Hoy os quiero presentar a un pirata del siglo XVII, François l'Olonnais (1630-1669), que bien podría pertenecer al elenco de esta historia:
Françóis l'Olonnais era un bastardo y, además, un caníbal. ¿A qué es perfecto?
Estuvo esclavizado por los españoles durante tres años, antes de convertirse en bucanero. Desde entonces, el odio que les tenía era tan visceral que, cuando el gobernador de Isla Tortuga le confió un navío para asaltar a la flota española, ni lo dudó. A los primeros que cayeron bajo su mando, los mandó decapitar, después ya le echó algo más de imaginación, como descuartizarles, arrancarles el corazón y escupirlo en la cara de los compañeros.

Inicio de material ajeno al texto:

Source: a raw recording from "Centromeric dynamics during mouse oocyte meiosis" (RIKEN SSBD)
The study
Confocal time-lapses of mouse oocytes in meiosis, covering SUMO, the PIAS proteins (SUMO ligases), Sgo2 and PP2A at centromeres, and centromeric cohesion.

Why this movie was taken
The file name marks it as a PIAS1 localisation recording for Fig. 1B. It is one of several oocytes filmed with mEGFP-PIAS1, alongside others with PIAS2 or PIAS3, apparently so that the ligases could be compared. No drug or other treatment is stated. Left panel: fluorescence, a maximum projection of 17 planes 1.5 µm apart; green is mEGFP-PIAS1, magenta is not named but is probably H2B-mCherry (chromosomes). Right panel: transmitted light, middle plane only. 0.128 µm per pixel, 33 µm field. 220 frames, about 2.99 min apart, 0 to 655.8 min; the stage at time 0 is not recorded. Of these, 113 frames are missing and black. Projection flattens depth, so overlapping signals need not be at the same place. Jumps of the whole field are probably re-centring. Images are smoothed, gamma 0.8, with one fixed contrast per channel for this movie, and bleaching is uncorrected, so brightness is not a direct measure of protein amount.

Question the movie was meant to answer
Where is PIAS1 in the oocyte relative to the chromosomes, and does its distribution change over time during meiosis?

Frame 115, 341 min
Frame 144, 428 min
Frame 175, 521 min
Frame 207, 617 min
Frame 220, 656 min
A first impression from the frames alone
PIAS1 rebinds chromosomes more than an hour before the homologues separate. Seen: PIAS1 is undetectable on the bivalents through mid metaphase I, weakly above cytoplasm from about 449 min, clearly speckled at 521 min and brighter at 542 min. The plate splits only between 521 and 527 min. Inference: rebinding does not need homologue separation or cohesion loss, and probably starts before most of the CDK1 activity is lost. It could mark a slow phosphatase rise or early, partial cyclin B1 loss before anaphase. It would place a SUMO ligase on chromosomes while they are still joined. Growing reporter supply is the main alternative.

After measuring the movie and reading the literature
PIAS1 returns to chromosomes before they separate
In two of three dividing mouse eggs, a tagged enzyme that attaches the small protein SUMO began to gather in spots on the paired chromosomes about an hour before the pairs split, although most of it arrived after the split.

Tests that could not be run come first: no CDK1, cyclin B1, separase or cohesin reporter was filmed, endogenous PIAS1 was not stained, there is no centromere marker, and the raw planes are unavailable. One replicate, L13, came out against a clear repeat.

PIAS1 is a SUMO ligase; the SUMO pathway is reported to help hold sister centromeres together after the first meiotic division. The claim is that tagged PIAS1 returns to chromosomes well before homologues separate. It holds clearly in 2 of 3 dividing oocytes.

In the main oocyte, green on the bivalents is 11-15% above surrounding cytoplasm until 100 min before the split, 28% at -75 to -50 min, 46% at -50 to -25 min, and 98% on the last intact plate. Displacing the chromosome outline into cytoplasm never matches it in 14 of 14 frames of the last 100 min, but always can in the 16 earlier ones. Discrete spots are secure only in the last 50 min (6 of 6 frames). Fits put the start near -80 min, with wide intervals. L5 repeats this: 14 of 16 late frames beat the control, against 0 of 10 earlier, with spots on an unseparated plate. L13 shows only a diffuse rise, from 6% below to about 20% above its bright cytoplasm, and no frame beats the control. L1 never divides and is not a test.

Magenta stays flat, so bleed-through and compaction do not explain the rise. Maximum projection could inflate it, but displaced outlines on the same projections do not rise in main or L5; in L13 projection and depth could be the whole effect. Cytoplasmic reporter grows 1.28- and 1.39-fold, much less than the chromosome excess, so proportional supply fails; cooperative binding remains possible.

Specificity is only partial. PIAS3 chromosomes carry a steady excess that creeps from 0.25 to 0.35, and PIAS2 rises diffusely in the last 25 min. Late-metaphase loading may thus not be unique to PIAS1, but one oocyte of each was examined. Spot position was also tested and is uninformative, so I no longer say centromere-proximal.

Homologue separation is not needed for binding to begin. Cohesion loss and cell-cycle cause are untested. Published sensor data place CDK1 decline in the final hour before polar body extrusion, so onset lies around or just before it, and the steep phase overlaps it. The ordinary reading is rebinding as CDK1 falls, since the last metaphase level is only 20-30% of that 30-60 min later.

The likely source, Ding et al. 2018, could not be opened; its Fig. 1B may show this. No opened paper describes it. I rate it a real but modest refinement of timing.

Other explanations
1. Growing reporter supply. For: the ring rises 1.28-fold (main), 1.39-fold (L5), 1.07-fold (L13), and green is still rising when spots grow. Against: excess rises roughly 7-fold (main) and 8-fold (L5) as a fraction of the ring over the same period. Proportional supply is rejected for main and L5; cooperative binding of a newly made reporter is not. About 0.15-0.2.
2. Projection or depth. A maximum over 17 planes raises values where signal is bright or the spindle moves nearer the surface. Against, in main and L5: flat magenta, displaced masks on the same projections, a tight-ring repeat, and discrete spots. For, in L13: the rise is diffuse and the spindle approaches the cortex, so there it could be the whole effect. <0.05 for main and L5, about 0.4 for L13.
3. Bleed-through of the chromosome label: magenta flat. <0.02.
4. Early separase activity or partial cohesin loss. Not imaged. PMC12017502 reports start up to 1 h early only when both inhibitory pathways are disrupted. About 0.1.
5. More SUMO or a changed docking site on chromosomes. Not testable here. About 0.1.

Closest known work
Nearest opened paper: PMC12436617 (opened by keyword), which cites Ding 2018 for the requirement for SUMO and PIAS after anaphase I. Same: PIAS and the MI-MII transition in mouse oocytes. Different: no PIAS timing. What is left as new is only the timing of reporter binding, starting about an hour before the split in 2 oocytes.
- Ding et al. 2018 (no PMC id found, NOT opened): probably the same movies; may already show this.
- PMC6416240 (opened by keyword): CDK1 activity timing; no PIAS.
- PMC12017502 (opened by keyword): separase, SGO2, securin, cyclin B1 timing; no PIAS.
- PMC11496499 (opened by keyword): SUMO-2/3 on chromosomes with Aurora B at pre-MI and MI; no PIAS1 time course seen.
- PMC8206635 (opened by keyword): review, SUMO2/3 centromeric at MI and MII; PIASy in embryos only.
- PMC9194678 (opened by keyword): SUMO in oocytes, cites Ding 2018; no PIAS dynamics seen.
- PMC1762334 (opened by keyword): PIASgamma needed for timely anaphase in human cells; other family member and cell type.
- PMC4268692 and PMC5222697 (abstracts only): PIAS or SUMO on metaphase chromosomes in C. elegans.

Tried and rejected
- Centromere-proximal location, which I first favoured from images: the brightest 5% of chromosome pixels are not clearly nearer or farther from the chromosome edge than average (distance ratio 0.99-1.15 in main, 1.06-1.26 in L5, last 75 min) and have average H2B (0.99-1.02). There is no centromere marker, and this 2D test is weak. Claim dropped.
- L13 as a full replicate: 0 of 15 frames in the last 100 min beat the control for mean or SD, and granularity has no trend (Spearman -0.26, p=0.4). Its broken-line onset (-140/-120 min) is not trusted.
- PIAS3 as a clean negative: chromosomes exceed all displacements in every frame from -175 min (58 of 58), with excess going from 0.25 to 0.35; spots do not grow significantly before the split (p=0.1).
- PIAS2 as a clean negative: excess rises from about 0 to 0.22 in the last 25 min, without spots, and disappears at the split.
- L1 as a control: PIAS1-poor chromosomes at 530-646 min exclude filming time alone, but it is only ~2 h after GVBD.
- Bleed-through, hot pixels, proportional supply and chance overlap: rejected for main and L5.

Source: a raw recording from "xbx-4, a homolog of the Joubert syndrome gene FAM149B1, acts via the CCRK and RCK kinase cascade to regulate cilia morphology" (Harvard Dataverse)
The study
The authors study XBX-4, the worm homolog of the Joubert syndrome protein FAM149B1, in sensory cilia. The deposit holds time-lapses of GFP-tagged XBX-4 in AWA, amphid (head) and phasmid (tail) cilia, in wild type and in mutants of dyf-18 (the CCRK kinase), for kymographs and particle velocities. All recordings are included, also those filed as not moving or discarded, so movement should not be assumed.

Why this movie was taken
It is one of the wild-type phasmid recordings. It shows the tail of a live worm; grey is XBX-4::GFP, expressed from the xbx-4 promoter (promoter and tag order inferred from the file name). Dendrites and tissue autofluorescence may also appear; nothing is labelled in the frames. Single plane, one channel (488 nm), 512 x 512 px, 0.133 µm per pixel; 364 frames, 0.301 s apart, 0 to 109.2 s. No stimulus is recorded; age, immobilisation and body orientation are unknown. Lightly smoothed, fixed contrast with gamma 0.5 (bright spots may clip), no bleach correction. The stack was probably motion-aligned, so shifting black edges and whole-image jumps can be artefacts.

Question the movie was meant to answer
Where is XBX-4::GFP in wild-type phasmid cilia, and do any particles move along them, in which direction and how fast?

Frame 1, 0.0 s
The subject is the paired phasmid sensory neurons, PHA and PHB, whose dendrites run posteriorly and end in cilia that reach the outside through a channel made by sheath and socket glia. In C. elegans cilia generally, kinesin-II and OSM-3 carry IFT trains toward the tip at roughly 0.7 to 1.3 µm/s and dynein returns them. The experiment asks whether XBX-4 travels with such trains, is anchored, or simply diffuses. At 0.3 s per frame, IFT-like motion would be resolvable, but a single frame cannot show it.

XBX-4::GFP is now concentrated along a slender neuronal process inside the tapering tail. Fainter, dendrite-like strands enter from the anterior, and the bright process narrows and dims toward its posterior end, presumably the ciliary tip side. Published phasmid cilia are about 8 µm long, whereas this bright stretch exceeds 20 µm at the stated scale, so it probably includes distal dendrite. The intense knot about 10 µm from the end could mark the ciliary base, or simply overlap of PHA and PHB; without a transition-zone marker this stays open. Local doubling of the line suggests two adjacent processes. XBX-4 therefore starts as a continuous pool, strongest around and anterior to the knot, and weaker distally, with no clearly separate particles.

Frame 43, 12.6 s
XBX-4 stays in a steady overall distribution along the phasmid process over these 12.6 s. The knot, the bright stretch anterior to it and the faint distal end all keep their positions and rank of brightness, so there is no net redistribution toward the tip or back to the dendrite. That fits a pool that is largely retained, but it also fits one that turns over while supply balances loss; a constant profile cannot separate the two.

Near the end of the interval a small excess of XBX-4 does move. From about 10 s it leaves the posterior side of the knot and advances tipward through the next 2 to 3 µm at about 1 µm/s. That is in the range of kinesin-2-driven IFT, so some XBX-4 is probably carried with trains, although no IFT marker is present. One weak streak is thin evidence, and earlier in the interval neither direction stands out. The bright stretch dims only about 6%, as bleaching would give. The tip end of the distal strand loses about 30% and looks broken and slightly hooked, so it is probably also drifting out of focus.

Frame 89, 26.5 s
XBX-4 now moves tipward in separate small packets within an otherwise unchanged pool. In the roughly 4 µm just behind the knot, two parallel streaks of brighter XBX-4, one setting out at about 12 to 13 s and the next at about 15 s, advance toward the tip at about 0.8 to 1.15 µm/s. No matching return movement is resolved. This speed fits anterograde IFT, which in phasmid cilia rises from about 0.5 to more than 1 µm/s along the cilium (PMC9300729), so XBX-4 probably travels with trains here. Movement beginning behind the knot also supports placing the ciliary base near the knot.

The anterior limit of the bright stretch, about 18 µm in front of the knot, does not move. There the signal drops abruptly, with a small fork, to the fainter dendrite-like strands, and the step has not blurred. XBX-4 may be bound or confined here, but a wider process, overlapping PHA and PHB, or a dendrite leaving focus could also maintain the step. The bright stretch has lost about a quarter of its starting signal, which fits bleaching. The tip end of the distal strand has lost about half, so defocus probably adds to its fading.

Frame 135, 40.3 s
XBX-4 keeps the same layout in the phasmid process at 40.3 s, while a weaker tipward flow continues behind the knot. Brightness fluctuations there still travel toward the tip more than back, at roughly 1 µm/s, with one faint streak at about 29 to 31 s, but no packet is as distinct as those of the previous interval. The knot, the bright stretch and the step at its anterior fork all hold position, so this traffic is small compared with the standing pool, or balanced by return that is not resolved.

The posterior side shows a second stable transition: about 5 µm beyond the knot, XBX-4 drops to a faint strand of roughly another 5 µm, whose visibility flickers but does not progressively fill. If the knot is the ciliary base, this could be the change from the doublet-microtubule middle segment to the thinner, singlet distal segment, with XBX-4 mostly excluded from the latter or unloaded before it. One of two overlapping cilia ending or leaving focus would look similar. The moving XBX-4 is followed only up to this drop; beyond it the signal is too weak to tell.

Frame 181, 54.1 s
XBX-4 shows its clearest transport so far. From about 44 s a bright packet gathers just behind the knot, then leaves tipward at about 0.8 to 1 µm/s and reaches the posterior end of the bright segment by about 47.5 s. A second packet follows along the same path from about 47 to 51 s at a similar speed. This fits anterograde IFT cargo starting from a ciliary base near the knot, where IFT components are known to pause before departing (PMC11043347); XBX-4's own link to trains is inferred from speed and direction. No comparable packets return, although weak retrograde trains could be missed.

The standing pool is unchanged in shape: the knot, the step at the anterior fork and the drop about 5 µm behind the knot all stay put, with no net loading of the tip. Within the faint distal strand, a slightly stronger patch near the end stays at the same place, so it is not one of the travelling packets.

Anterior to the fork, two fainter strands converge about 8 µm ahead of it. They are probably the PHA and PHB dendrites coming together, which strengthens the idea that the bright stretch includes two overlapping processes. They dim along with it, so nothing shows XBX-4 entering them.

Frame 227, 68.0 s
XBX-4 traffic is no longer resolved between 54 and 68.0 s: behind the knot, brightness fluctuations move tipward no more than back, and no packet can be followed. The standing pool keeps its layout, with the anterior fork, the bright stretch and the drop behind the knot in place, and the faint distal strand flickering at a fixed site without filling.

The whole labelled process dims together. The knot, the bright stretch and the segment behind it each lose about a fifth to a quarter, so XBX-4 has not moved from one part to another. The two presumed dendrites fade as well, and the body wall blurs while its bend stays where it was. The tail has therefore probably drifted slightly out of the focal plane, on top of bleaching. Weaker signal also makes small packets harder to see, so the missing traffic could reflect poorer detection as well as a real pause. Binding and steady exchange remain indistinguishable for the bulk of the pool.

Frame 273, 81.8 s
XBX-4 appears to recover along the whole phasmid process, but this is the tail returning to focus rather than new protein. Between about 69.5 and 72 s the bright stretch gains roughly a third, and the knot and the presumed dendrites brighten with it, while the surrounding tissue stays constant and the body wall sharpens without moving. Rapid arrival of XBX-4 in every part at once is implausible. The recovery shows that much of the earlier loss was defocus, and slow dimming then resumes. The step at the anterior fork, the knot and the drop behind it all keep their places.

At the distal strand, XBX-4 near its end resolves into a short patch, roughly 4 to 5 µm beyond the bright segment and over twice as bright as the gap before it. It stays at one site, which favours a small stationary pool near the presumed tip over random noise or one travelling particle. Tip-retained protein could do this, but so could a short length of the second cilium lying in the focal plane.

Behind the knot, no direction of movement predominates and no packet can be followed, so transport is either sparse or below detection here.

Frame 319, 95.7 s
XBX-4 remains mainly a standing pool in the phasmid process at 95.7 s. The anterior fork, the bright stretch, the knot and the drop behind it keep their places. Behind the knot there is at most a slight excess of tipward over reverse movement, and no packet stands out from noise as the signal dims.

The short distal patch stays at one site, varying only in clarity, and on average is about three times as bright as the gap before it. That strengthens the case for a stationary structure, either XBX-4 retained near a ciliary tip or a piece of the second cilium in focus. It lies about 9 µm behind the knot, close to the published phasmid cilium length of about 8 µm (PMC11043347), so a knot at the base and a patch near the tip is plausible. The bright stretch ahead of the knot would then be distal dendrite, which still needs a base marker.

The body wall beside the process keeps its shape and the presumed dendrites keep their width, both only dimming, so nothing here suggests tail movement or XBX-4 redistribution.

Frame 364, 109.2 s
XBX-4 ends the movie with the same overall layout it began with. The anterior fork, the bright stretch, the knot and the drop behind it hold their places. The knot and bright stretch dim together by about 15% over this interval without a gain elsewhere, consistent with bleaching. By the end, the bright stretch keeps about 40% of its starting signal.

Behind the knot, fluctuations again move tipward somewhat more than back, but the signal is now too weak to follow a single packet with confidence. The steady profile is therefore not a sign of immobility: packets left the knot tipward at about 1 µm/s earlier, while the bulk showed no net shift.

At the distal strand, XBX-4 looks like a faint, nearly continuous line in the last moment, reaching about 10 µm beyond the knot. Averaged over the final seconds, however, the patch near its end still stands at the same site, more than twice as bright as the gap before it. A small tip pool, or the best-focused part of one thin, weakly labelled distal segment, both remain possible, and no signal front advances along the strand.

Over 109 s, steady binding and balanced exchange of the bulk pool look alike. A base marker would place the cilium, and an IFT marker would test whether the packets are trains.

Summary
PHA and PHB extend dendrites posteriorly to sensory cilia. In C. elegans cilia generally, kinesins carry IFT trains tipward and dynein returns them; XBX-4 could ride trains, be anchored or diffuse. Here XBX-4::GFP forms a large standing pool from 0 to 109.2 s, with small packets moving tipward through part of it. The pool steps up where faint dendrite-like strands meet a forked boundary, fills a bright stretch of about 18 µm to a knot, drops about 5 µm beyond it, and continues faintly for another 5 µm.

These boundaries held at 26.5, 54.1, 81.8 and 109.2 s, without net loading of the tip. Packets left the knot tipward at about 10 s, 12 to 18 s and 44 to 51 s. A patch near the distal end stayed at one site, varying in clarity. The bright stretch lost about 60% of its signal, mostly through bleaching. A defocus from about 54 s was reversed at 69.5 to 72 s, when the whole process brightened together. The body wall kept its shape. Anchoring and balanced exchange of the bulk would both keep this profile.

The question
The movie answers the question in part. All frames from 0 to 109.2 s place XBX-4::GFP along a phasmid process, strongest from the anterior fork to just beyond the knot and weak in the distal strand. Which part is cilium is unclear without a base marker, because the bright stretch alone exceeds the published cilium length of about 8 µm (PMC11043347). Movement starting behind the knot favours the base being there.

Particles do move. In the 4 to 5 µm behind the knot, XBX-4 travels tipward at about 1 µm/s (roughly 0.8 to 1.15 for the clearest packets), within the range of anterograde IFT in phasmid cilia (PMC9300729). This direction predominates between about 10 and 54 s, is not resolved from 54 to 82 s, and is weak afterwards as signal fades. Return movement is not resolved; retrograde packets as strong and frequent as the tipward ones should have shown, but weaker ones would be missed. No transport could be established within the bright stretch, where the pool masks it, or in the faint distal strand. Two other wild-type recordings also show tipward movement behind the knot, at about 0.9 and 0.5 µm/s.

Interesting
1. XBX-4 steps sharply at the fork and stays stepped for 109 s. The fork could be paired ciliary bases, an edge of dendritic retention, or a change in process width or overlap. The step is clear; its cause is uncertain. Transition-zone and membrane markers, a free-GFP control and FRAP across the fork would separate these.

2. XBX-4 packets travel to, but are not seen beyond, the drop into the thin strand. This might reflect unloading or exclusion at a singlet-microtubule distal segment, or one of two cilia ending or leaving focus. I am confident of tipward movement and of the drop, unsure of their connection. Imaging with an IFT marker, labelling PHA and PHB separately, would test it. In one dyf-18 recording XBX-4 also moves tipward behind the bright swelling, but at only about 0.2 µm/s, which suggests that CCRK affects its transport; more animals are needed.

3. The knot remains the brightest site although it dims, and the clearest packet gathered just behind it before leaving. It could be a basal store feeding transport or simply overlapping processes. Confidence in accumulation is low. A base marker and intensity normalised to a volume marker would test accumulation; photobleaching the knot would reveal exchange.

Siempre dejaba a un rehén con vida para que divulgara sus hazañas.
Así se convirtió en el terror del ejército español, destruyendo, incluso, las ciudades que estaban colonizadas por dicha potencia (y barcos portugueses, porque no sabía diferenciar unos de los otros, el muy guasón).
En una emboscada en la que casi pierde, sin saber qué hacer, y estando en tierra, agarró a un soldado, lo atravesó con la espada, le arrancó el corazón y lo masticó delante de todos. Exigió que le dejaran escapar, pues si no, haría lo mismo con el resto de captores.
Le mostraron el camino.
Paradójicamente, murió en un ritual caníbal de la tribu Kuna, junto al resto de sus hombres. Solo uno logró escapar y pudo relatar cómo lo descuartizaron y lo echaron al fuego. ¿Poético, no?